過去人們研究《九章》,幾乎没有注意到《九章》中屈原稱引的人物有着明顯的特征,即《九章》稱引人物幾乎均爲節士。此爲解讀《九章》各篇創作時間、地點,確定各篇篇次的一個重要突破口。
節,《説文》:“竹約也。”原指竹節。節士,指堅持氣節之士。節士乃先秦時期一重要群體,其事蹟集中見於劉向《新序·節士》篇。此外,《左傳》《史記》及先秦諸子作品中亦常有見到。在《九章》中,節士人物主要有:
申生。見於《惜誦》,其云:“晉申生之孝子兮,父信讒而不好。”劉向《新序·節士》中載,晉獻公太子申生路行,遇蛇繞車輪,隨從以爲天降祥瑞,建議申生取代父親,自己即位,即所謂“得國”。申生曰:“不然。我得國,君之孽也。拜君之孽,不可謂禮。見禨詳而忘君之安,國之賊也。懷賊心以事君,不可謂孝。挾僞意以禦天下,懷賊心以事君,邪之大者也。而使我行之,是欲國之危,明也。”遂伏劍而死。《節士》篇引“君子”曰“可謂遠嫌一節之士也”。關於申生事蹟,《節士》篇與《左傳》僖公四年、《史記·晉世家》不同。《左傳》與《史記》均記載申生乃受其父晉獻公寵姬驪姬謀害,有人諫申生曰:“太子何不自辭明之?”申生曰:“吾君老矣,非驪姬,寢不安,食不甘。即辭之,君且怒之,不可。”亦有人諫申生曰:“可奔他國。”申生曰:“被此惡名以出,人誰納我?我自殺耳。”不久,申生自殺於新城。申生自殺事蹟,各本記載雖不同,然申生爲孝子,顧國之安危,甘願受屈自殺,以免晉國受損,此點各本記載一致。申生此品節爲與《節士》篇許國太子類似,《節士》載許悼公“疾瘧,飲藥毒而死”,太子“止自責不嘗藥,不立其位”,“專哭泣”,“未逾年而死”。“故《春秋》義之”。申生與許國太子皆爲節士。
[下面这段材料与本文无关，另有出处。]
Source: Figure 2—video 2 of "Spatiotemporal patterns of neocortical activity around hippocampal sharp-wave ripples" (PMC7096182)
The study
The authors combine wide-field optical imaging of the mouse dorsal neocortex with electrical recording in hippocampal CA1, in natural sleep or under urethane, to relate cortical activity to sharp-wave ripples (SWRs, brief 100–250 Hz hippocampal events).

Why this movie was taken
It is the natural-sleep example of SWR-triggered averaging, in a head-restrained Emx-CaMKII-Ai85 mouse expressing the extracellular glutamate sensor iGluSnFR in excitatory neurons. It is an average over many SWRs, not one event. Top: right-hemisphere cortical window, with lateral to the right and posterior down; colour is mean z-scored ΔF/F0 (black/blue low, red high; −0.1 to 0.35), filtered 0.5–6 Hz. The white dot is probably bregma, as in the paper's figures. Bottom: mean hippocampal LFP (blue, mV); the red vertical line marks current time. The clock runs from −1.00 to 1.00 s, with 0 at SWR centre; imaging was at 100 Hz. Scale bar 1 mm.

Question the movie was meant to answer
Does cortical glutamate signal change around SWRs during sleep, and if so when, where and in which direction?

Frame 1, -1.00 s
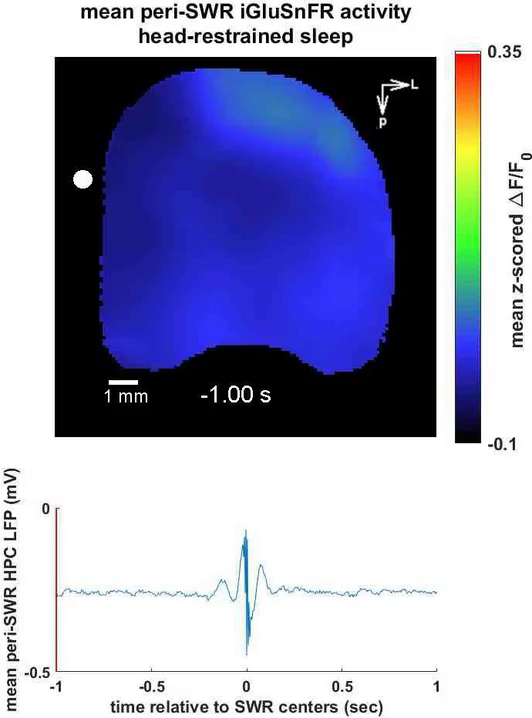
The sleeping mouse's neocortex and hippocampus exchange activity across the synapses this movie averages. In CA1, recurrent drive from CA3 makes pyramidal cells fire in brief synchronous bursts, recorded as sharp-wave ripples. Hippocampal output can reach the neocortex through the subiculum, entorhinal and retrosplenial routes. The cortex in turn alternates during non-REM sleep between depolarised up states and silent down states, and can bias when ripples occur; this exchange is thought to support memory consolidation. iGluSnFR, on the surface of excitatory neurons, brightens when it binds glutamate, so it reports local excitatory release, mostly synaptic input, rather than spiking itself. The window spans frontal and motor areas anteriorly, somatosensory cortex laterally, and visual and retrosplenial cortex posteriorly and medially. The test is whether release changes in step with ripples, and whether cortex leads or follows.

One second before the ripple, the cortex sits near its mean: glutamate signal is around zero or slightly below over most areas, lowest medially and centrally, with a modest rise along the anterior and anterolateral margin. That rise is probably residual slow activity loosely timed to ripples, or incomplete averaging. The mean hippocampal LFP is flat here, so CA1 shows no ripple-locked event yet.

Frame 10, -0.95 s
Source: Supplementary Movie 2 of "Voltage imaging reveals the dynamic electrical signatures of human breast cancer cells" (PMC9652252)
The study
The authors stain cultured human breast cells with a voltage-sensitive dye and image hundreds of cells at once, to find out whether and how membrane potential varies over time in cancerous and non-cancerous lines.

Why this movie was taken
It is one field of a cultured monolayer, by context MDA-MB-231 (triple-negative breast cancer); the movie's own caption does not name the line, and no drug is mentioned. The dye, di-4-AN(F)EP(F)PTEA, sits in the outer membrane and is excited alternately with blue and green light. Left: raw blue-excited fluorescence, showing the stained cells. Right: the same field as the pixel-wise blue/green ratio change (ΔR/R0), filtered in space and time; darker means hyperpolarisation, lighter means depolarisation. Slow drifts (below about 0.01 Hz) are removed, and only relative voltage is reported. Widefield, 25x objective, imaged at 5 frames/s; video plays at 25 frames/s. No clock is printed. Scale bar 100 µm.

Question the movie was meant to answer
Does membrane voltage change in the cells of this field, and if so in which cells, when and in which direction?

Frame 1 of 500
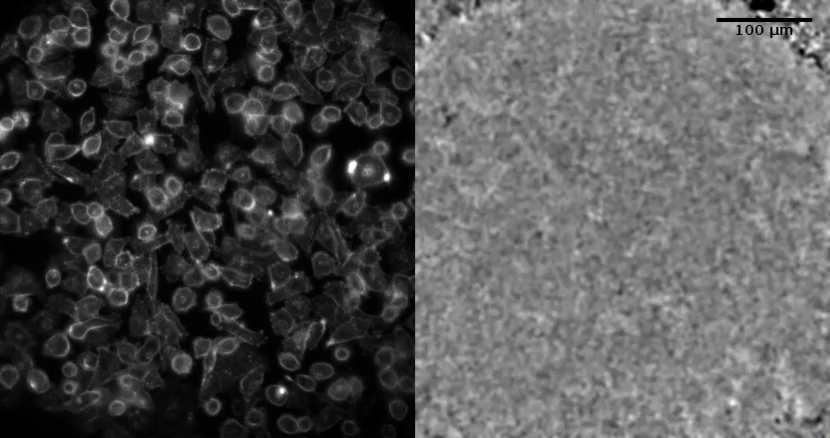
These are cultured human breast cells, by context the triple-negative cancer line MDA-MB-231, and each one holds a voltage across its outer membrane. Pumps maintain the Na+ and K+ gradients, and the balance of open channels sets the potential: K+ efflux hyperpolarises the cell, while Na+, Ca2+ or Cl- leak usually depolarises it. In other work this line rests at a relatively depolarised level, far from the K+ equilibrium potential, so K+ channels opening even briefly could drive a clear negative swing. The dye sits in the plasma membrane, and its blue/green ratio follows voltage while cancelling much of the variation in staining.

The cells form a crowded but incomplete layer, with rounded cells among spread, angular and spindle-shaped ones and bare gaps between. Bright rims around dimmer interiors show that the dye is mostly in the surface membrane; a few intensely stained bodies are probably dying cells or debris. At this moment no cell stands out electrically: the ratio is a fine mottle that does not follow cell outlines, and the extremes at the corners come from weak signal. Absolute resting voltage is not reported, so this is only a baseline. The test is whether individual cells, or neighbours together, depart from it.

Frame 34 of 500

接輿、桑扈。見於《涉江》,其云:“接輿髡首兮,桑扈臝行。”王逸《楚辭章句》注曰:“接輿,楚狂接輿也。髡,剔也。首,頭也,自刑身體,避世不仕也。桑扈,隱士也。去衣裸裎,效夷狄也。言屈原自傷不容於世,引此隱者以自慰也。”王逸將接輿、桑扈解爲隱士,隱士歸隱亦爲節士表現之一種。胡文英曰:“接輿、桑扈,蓋皆賢人,知世不能用己,而托於狂放,以自隱者也。”接輿、桑扈對世俗不滿,不願同流合污而避世隱居,有堅持氣節的意藴在内,爲節士。接輿被皇甫謐列爲高士,皇甫謐《高士傳》載:“陸通,字接輿,楚人也。好養性,躬耕以爲食。楚昭王時,通見楚政無常,乃佯狂不仕,故時人謂之楚狂。”據皇甫謐《高士傳序》之説,高士乃從未入仕途之士,其名節過於節士者。接輿既爲高士,雖不見於《節士》篇,其爲節士也屬自然。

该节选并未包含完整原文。